Al aceptar una prueba de licor es inevitable percibir sus cualidades organolépticas. Su color brillante atrae a la vista y por ahí inicia la duda sobre cuál es el sabor que se ofrece; el aroma, intenso en muchos casos, puede aumentar la intriga o desvanecerla, porque se podría distinguir el olor de una fruta, pero no la esencia de una hierba; el tacto y el gusto determinan si la bebida está demasiado líquida y tiene un dulce sabor o si está un poco más espesa, pero con un sabor fuerte, que inevitablemente deja una sensación de astringencia en boca y garganta. La respuesta se halla en cada paladar.

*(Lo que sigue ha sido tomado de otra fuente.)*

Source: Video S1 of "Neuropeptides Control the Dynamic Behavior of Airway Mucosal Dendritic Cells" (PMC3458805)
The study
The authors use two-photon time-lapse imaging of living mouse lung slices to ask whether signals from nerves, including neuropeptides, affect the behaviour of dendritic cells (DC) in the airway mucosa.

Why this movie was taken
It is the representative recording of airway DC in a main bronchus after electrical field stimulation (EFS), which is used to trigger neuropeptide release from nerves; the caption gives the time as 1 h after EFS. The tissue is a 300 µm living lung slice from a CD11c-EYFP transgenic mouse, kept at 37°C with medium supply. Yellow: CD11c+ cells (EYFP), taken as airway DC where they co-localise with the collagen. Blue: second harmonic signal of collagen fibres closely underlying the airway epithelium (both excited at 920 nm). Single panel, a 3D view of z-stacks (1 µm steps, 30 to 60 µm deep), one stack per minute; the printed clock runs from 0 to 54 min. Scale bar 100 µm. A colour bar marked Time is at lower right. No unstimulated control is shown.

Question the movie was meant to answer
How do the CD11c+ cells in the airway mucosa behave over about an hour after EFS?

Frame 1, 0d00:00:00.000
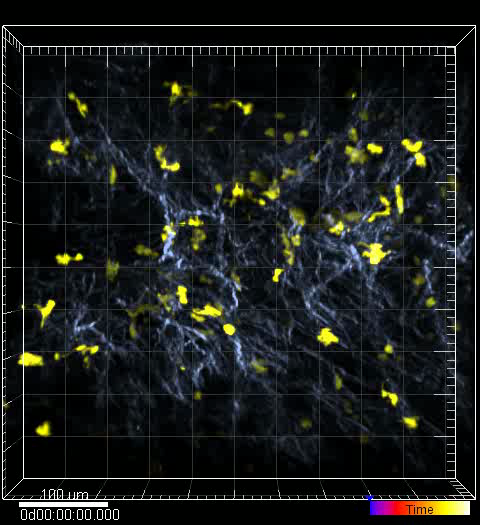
The airway mucosa is a sentinel tissue: in other work, dendritic cells sit within and just beneath the epithelium, extend processes to sample antigen, and some later leave for the draining lymph nodes. They are often found beside CGRP-containing sensory nerve fibres, and neuropeptides such as CGRP are reported to modulate them [PMC4088366]. Field stimulation was used here to trigger peptide release, and the recording asks how the CD11c+ cells move and reshape afterwards. Neither nerves nor peptides are labelled, so their action can only be inferred.

At clock zero, the EYFP-expressing cells are scattered singly and in loose groups through a mesh of collagen bundles, the scaffold beneath the epithelium. Many lie on or beside fibres, the location used to call them airway DC. That location does not exclude macrophages, because CD11c+ bronchus-associated macrophages are themselves enriched in collagen-rich regions under the bronchial epithelium [PMC9560158]; cells in collagen-poor areas are no more certain. Their shapes are mixed: one large cell spreads several short processes, others are elongated or bent, and a few are compact and rounded. That probably reflects sampling, crawling and resting cells, or different subsets. Dimmer cells may simply lie deeper. One frame cannot show motility, and without an unstimulated control this state cannot be credited to the stimulation.

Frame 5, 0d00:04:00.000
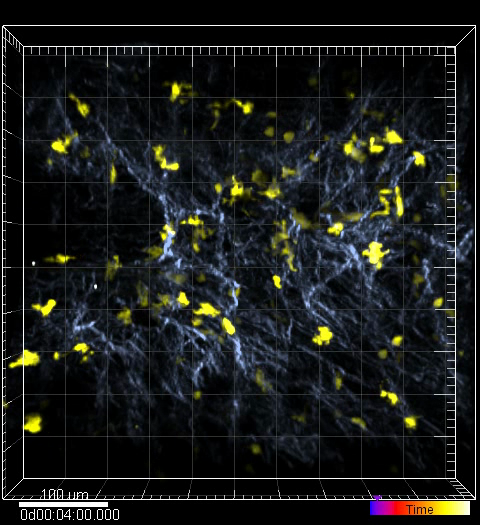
The CD11c+ cells are alive and actively remodelling, and they fall into at least two behaviours: some crawl, while others hold position and work their processes. Because the collagen mesh stays in register, the displacements belong to the cells rather than to slice drift. In one touching pair at the far edge of the mesh, a cell stretches away, detaches within two minutes and travels about 23 µm by 4 min while its partner stays, nearly 6 µm/min. That is close to the 4.8 µm/min reported for immature dendritic cells in microchannels [PMC8487646]. A compact cell in a collagen-poor area also travels, more slowly, at about 3 µm/min.

The large multi-process cell instead stays anchored while its outline changes, and another withdraws one arm and pushes out a new one to the side. A dim cell beside a thick collagen bundle extends a long process and retracts it within minutes, which looks like probing. Actin-driven protrusion and actomyosin contraction probably power both modes. Whether neuropeptides set this activity cannot be told without a control.

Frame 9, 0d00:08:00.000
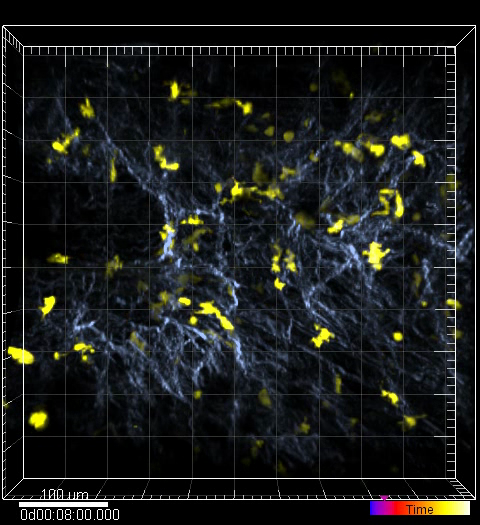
Most CD11c+ cells still hold their ground and reshape, but one dim cell now migrates from a collagen-poor gap into the fibre mesh. It is compact at 4 min, barely moves until 5 min, stretches to about 30 µm by 6 min and then draws its rear in, ending about 30 µm away at 8 min. That averages 7 to 8 µm/min, but the fast stretch lies between 5 and 7 min, at roughly 10 to 12 µm/min. Its path runs within about 30 degrees of the local fibres, so the collagen may guide it or set the gaps it squeezes through, though the alignment is loose.

Several cells instead withdraw processes: one beside the mesh loses its side arm, and a large cell at the border of the imaged field pulls in a long extension and becomes ovoid. Local actomyosin contraction could do this without moving the cell far. Elsewhere, two neighbouring pairs become linked by processes. These may be real contacts, though cells at different depths could overlap in this view. The large multi-process cell stays anchored. This variety within one tissue suggests that cell state or local niche matters, whatever the stimulation contributes.

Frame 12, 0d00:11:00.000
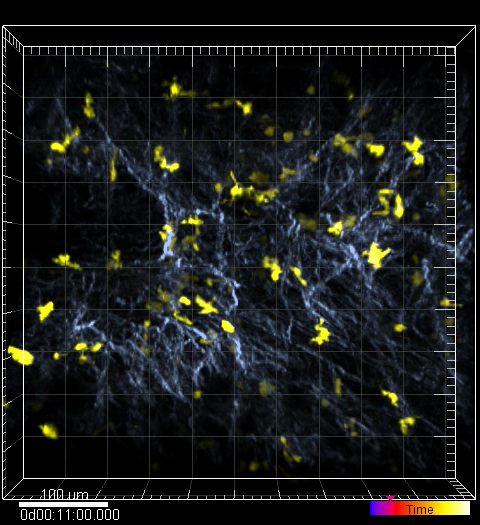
The CD11c+ cells keep a mixed pattern of crawling and reshaping in place, and some crawlers turn back. At the far edge of the mesh, the cell that left its partner in the first four minutes returns: it advances about 15 µm between 8 and 11 min and rejoins the same stationary neighbour, with the two looking linked from 9 min. Its excursion therefore ended near where it began, as expected of patrolling rather than departure, though crowding could also explain the meeting. A rounded cell in the fibre-poor area likewise moves nearly 20 µm back past its starting place, about 6 µm/min, elongating and dimming, perhaps as it goes deeper. It could be a macrophage rather than an airway DC.

Apparent contacts keep changing in the fibre mesh. Two cells joined at 8 min separate by 9 min; one compacts, while the other briefly touches a neighbour on its opposite side, then draws back. Nearer the anchored cell, a small bright cell merges in outline with a dim, wavy neighbour at 9 min and is still joined at 11 min. Depth overlap remains possible in each case. A rounded cell beside the first pair stretches into a curved process along the collagen. The large multi-process cell remains anchored, so motility still differs cell by cell instead of rising together.

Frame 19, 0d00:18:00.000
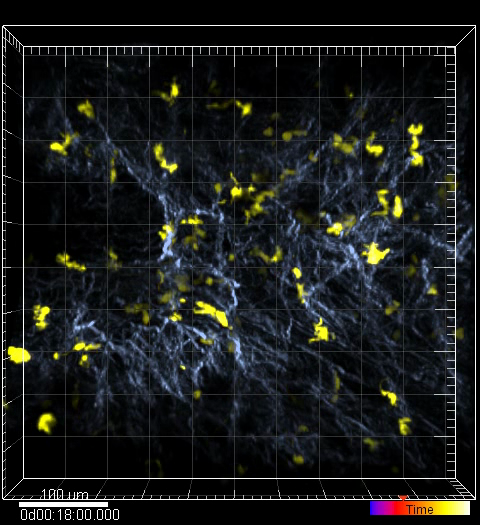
The CD11c+ cells keep regrouping, as apparent contacts both break and re-form in the fibre mesh. Nearer the anchored cell, the bright cell that had joined a dim, wavy neighbour separates from it at 13 min and crawls about 12 µm in the next two minutes, near 6 µm/min, until it lies against another cell beside the collagen. There it stops and rounds up. The central pair that touched at 8 min and parted at 9 min meets again: a thin process spans the gap by 15 min, and the two form a continuous streak at 17 to 18 min. Repeated meeting of the same neighbours could mean signalling or simply crowding, and their depths are not certain.

A small bright cell beside that pair shrinks to a speck in the last two minutes, probably by leaving the imaged depth. Probably the same cell that had migrated into the mesh draws up a tail of about 30 µm between 11 and 14 min and becomes compact back at the mesh border, so it turned round. A cell at the far edge of the mesh lengthens, and one in the fibre-poor area changes from ovoid to cup-shaped with little displacement. Contractile and protrusive actin probably drive these changes. The large multi-process cell remains anchored, so there is no sign of a tissue-wide shift into migration.

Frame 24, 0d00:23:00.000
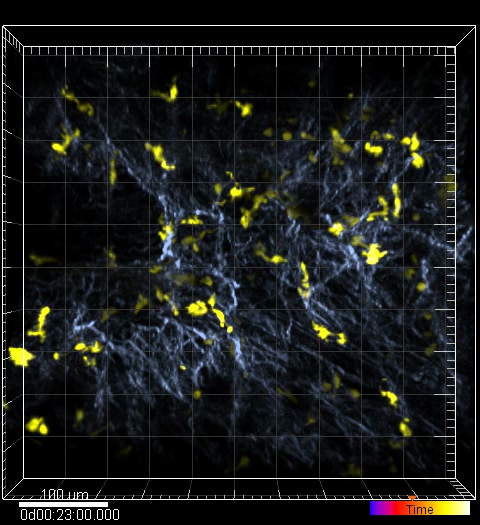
Several CD11c+ cells now reach outward, but only some follow with their bodies. The clearest crawler lies in the fibre-poor gap: its front creeps forward until the cell spans about 50 µm at 21 min, then its rear comes forward and the cell ends about 35 µm away at 23 min, averaging about 7 µm/min. Probably actin protrusion leads and myosin contraction frees the rear; its strong dimming suggests it also goes deeper.

By contrast, a cell near the collagen strand at the mesh edge sends out a process about 30 µm long while its body stays. Another, lower in the mesh, pushes an arm sideways by 21 min, and the tip swells by 22 to 23 min, which could be probing or the start of a move.

The longer contact noted at 18 min has loosened by 23 min, one partner rounding up and the other narrowing along the collagen, so it was no stable attachment. The large multi-process cell remains anchored, and behaviour still differs from cell to cell.

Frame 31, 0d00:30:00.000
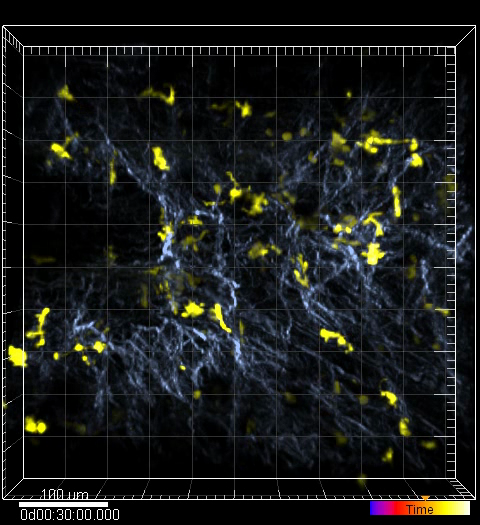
The CD11c+ cells now mostly shorten, branch or re-aim their processes, while two that reached out earlier bring their bodies after them. The cell near the collagen strand at the mesh edge, whose body had stayed put at 23 min, empties forward into its long process: its main mass shifts about 25 to 30 µm by 30 min, near 4 µm/min, and the old rear disappears. The swollen-tipped arm lower in the mesh also starts a small move: its thin neck fills by 28 min, and the cell becomes one streak along the collagen, its rear advancing about 10 µm. Rear contraction probably pushes the cell contents into the arm in both.

In the upper mesh, a straight process spanning about 35 µm joins two bright cells, first at 25 min, broken at 26 and held from 27 to 30 min. It could be a real contact, but dim signal already moved in that gap, so a third cell or depth overlap remains possible. Near the anchored multi-process cell, a neighbour forks and extends a new arm toward it. Other stretched cells draw in and become compact without travelling. Reaching can therefore end in either migration or withdrawal.

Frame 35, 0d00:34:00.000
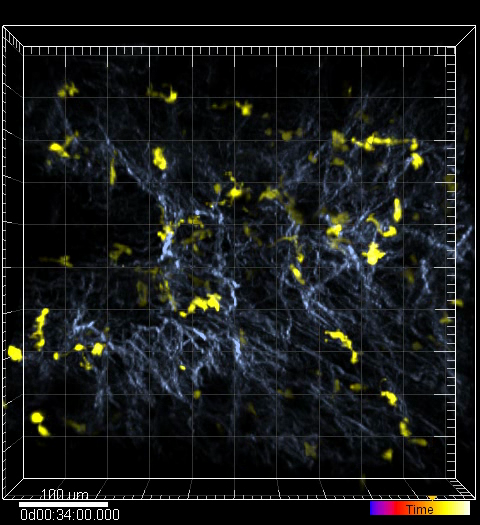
The CD11c+ cells again pair rear withdrawal with new contacts, so pulling in a process does not always mean standing still. In the central mesh, an elongated cell retracts its tail by more than 20 µm, mostly by 32 min, and bunches against its multi-lobed neighbour until the two look continuous at 34 min. Actomyosin contraction probably draws in the tail; whether the membranes touch is unresolved.

A cell lower in the mesh advances its tip by over 10 µm and turns it, while its rear follows by only about half that, so it stretches as it creeps. Another briefly curls its arms into a loop at 31 min, then opens it, perhaps probing around a fibre or another unlabelled structure.

The forked neighbour of the anchored multi-process cell swings its main mass away, so that approach was transient. The upper-mesh bridge persists, making chance overlap less likely, though a third cell remains possible.

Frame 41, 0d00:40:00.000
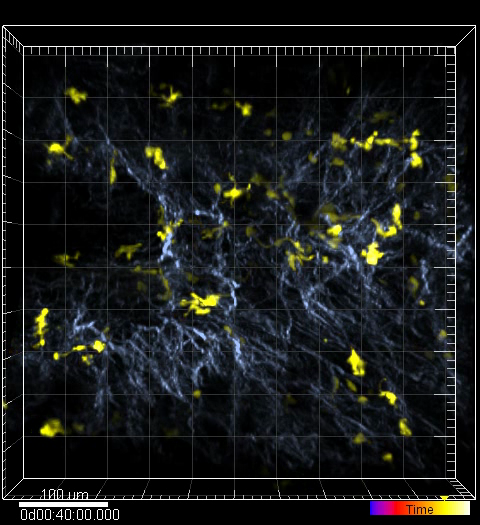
Tail retraction now completes a slow crawl in one CD11c+ cell. The cell that was stretching lower in the mesh draws in a rear extension of more than 30 µm while its front advances roughly 15 µm, so by 40 min it is compact and its centre has moved about 27 µm, near 4.5 µm/min. Actomyosin contraction probably pulls in the rear; a speck left where the tail tip lay at 35 min may be a shed fragment.

In the central mesh, the two cells that bunched together at 34 min now share one outline, whose area matches the sum of both, so they probably lie pressed together or overlapping. The trailing end of this pair becomes several finger-like processes by 39 min with little net travel, perhaps renewed probing. Two rounded bodies in the fibre-poor area draw apart to a thin strand at 35 to 36 min, then come together by 40 min: either two tethered cells or one dumbbell-shaped cell shortening.

The upper-mesh bridge breaks at 37 to 38 min and links again at 39 to 40 min, as a dimmer body in the gap shifts from one bright cell to the other and back. A third cell crawling between the two therefore probably made much of the bridge. A cell at the border of the imaged field shrinks and vanishes, probably by leaving the volume. The anchored cell still stays put.

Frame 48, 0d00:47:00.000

Con las botellas transparentes de los licores los estantes de madera se iluminan de color: de amarillo por el licor de almendras; de verde, por el de menta; de rojo, por el de capulín; de naranja, por el de durazno; de dorado, por el de membrillo y así existen varios más
que reflejan la variedad de sabores frutales y combinaciones que pocas veces se pueden adquirir en la ciudad, tan ajena a este bendito pueblo. ¡Ah! Pero con los licores se debe tener cuidado, pues su dulzor resulta engañoso y encubre el alto porcentaje de alcohol de
caña que contienen, por eso se recomienda beberlos a sorbitos, saborearlos, sentir el calor que dejan en la garganta y disfrutarlos.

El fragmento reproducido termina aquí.